Transparent pricing and full support from incorporation to compliance.

Company Compliance in Haryana

Ensuring company compliance in Haryana is crucial for the smooth functioning and legal standing of any business operating within the state. Staying updated with the statutory obligations mandated by the Ministry of Corporate Affairs (MCA) under the Companies Act, 2013, helps companies maintain their active status and avoid penalties. At the heart of this compliance process is the mandatory submission of annual filings. These filings include details such as financial statements and annual returns, ensuring the company operates transparently and within the legal framework. It's essential for every registered entity, whether a private limited company, a public limited company, or even a one-person company, to adhere to these requirements diligently. Understanding the local nuances and specific compliance needs in Haryana can significantly ease this regulatory journey. Learn more about company registration here.

What is Company Compliance in Haryana?

Company compliance in Haryana involves submitting mandatory statutory documents to the Registrar of Companies (ROC) through the MCA21 portal each financial year. This process is critical under the Companies Act, 2013, covering various types of businesses registered in India. The annual ROC filing process includes key forms such as AOC-4 for financial statements, MGT-7 for annual returns, ADT-1 for auditor appointments, and DIR-3 KYC for director details. Companies need to complete these filings by specific due dates to prevent penalties or even the risk of company strike-off, which underscores the importance of timely compliance. Understanding the forms and deadlines specific to your business type can help navigate this requirement effectively. For an extensive guide on why this compliance is crucial, refer to our compliance guide.

  • Ensures transparency and governance by adhering to statutory norms.
  • Protects the company from heavy fines and legal battles.
  • Helps in maintaining a good standing with regulatory authorities.
  • Facilitates smooth business operations without legal interruptions.
  • Essential for companies aiming to attract investors and stakeholders.

Who Needs to File Company Compliance Returns in Haryana?

All companies registered under the Companies Act, 2013, are mandatorily required to file their annual returns regardless of business activity. This requirement extends to various company formats, each with specific compliance obligations.

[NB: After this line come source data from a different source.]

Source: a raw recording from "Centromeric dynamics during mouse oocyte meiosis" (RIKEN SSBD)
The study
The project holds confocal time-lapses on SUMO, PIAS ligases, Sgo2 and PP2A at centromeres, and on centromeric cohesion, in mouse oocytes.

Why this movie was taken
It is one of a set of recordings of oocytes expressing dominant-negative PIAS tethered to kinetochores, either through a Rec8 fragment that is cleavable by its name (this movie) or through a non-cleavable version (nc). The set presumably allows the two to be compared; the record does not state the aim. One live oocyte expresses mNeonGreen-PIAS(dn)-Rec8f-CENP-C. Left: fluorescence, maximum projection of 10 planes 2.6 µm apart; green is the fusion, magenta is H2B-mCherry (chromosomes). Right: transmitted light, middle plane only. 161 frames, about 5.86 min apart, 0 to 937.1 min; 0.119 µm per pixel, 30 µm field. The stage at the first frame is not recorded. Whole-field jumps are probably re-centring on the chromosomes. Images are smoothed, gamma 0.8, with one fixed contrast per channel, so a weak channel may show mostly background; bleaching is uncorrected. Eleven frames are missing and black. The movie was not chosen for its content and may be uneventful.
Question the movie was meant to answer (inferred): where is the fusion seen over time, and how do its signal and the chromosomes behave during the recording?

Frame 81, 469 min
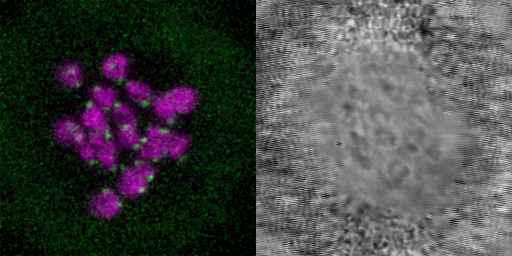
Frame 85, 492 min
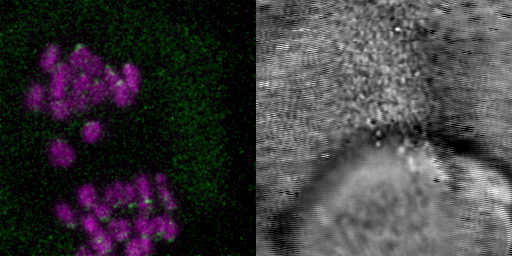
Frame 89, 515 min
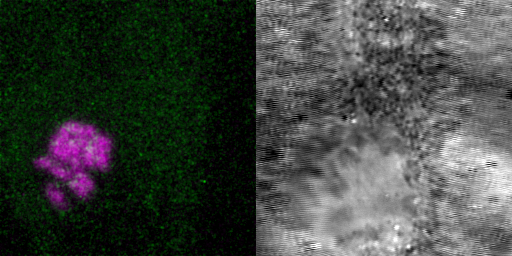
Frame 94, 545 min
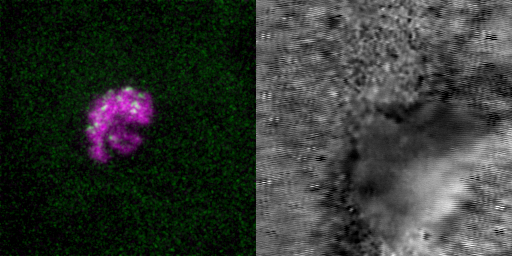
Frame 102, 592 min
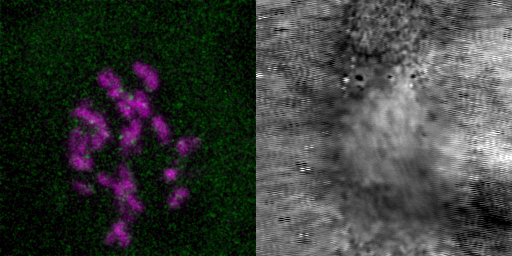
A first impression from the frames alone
Centromeric fusion dips after homologues part, then returns within about 40 min. Seen: foci are still present on both sets at 492 min, nearly vanish by 504 min, and are sharp again on the convex side of the cluster by 545 min. Inference: separase could cut the Rec8 linker on already loaded fusion, and intact protein could then reload on CENP-C sites once separase is inhibited again. Tethered inhibition would then be relieved only briefly. The loss comes after the homologues part, not with it, so either the linker is cut later than arm Rec8 or the dip is partly optical, from crowding, depth or tilt. My earlier comparison found that non-cleavable foci also dip but recover more strongly, which favours some cleavage without proving it.

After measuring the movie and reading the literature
Centromere tag brightens between divisions; cutting unproven
In this mouse egg cell a glowing centromere tag is weak from the moment chromosome pairs part and bright again within an hour, but a low is also seen in two of three cells with the version made not to be cut, so cutting and reloading remain unproven.

The decisive tests cannot be run here: 3D intensity per centromere, a separase sensor, and photoconversion. What follows is projection-based, and the cause of the low is untested.

In this oocyte the tagged fusion at centromeres is weak as homologues part and bright again 40-60 min later. Focus contrast is 0.49 of the metaphase level at anaphase onset, 0.43-0.51 in four of the next five frames, 0.31 in frame 87, and 1.08-1.17 in frames 94 and 96-98. Focus flux per H2B tells the same story. So a low and a recovery exist. The first reader's timing does not hold: the fall is under way before onset and complete at onset, not after separation. The 'vanishing' at 504 min is one frame in which H2B is also blurred, and a 1.5-pixel blur of frame 85 gives its value. Blur does not explain the dim foci at onset, when H2B is sharp.

Is it cleavage? A low in clean frames occurs in 3 of 3 cleavable oocytes and in 2 of 3 non-cleavable ones, one of these resting on a single frame and the other weak. The third, L13, has a black onset frame and a clean value of 1.12 at 12 min, which goes against a universal dip. Cleavable L46 has recovered by 18 min, which goes against a lasting cleavage effect. The main oocyte's low at 7-35 min is unmatched in the 5 other movies.

Other results lean towards cleavage. Per H2B, focus flux at 45-80 min is 1.07, 0.97 and 1.28 in cleavable oocytes, against 1.66 and 1.39 in the two non-cleavable retained sets; the third non-cleavable trace, 1.02, appears to follow the polar-body set. At 180-250 min the values are 0.45, 0.36, 0.15 against 0.69, 0.56, 0.43. The groups overlap slightly, n is three each, and expression level is uncontrolled.

Projection could have produced much of the pattern: small foci in a 2.6 µm-step stack, moving sets, depth and overlap all change peak brightness. Edge-cropped frames gave false dips and were left out. I therefore give a non-cleavage, largely optical onset low 0.55 and partial cleavage with reloading 0.30.

The nearest result I opened is PMC12436617, where a separase sensor leaves chromosomes around anaphase I. Centromeric REC8 is reported cut late, after late telophase I is reached (PMC8629431). What may be left as new is the return of a cleavable tether to centromeres between the divisions, in 3 of 3 cleavable oocytes. The likely source, Ding et al. 2018, could not be read and may already show it.

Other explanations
1. Partial separase cleavage at anaphase onset, then reloading of intact fusion: 0.30. For: longest low is in a cleavable oocyte; cleavable values per H2B tend to be lower afterwards; L13 non-cleavable shows no clean low. Against: lows in 2 of 3 non-cleavable; L46 recovers by 18 min; the fall in the main movie is under way before onset (0.75 of flux per H2B in the two preceding frames). Differences in expression level between oocytes could give the same spread.
2. Construct-independent unloading of the CENP-C-based fusion at onset, then rebinding: 0.12. For: sharp H2B at onset in L9, L7 and main. Against: integrated green per H2B shows no lasting drop; L13.
3. Crowding of foci alone: 0.03. Could contribute to the rise, not to the low in spread chromosomes.

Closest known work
Nearest opened: PMC12436617 (passages). A chromosome-localised Scc1 sensor in mouse oocytes loses YFP from chromosomes when separase acts around anaphase I, and separase is then inhibited again. Same: tethered cleavable reporter, same stage. Differs: other tether and substrate; no return of signal in the passages read. 
PMC8629431 (passages): centromeric REC8 is protected until late telophase I, then cleaved; CENP-C DNA-binding sequence used as a tether for TEV protease. Differs: endogenous REC8, no PIAS. 
PMC9656630 (passages): reviews Scc1 and Rec8 separase biosensors. 
PMC4412405 (abstract only): C. elegans CPAR-1 lost at anaphase I. 
Ding et al. 2018: not opened. 
Left as possibly new: only the return of focus signal between the divisions with a cleavable tether; the unread source may already show it.

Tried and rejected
Corrected from my first draft: '5 of 5 repeat' (L13 has no clean low), 'artefact' as the verdict (blur was tested for one frame only), and 'green rises 1.5 to 3 times' as a general binding claim. That rise is in integrated green per H2B, 6 of 6 movies, but focus flux per H2B at 45-80 min is only 0.97-1.66, about unchanged in 3 of 6 (main, L46, L7).
Fixed top-15 peaks: pooled sets bias the fall; replaced. Frames with the set cut by the field edge (L9 6-18 min, L13 6 and 18-35 min, L7 6-12 min, L34 11-22 min) give false dips; excluded. L7 early frames appear to follow the polar-body set, so it is a poor control for the retained set until frame 92. Bleaching alone cannot make a signal return.

Here is a comprehensive overview of entities required to file annual ROC filings in Haryana:

  • Private Limited Companies: Submit forms AOC-4, MGT-7, ADT-1, DIR-3 KYC.
  • Public Limited Companies: Compliance through AOC-4, MGT-7, ADT-1, DIR-3 KYC.
  • One Person Companies: Use forms AOC-4, MGT-7A, ADT-1, DIR-3 KYC.
  • Section 8 Companies: Similar form submission as other types.
  • Indian Subsidiaries: Mandatory filings include AOC-4, MGT-7, ADT-1, DIR-3 KYC.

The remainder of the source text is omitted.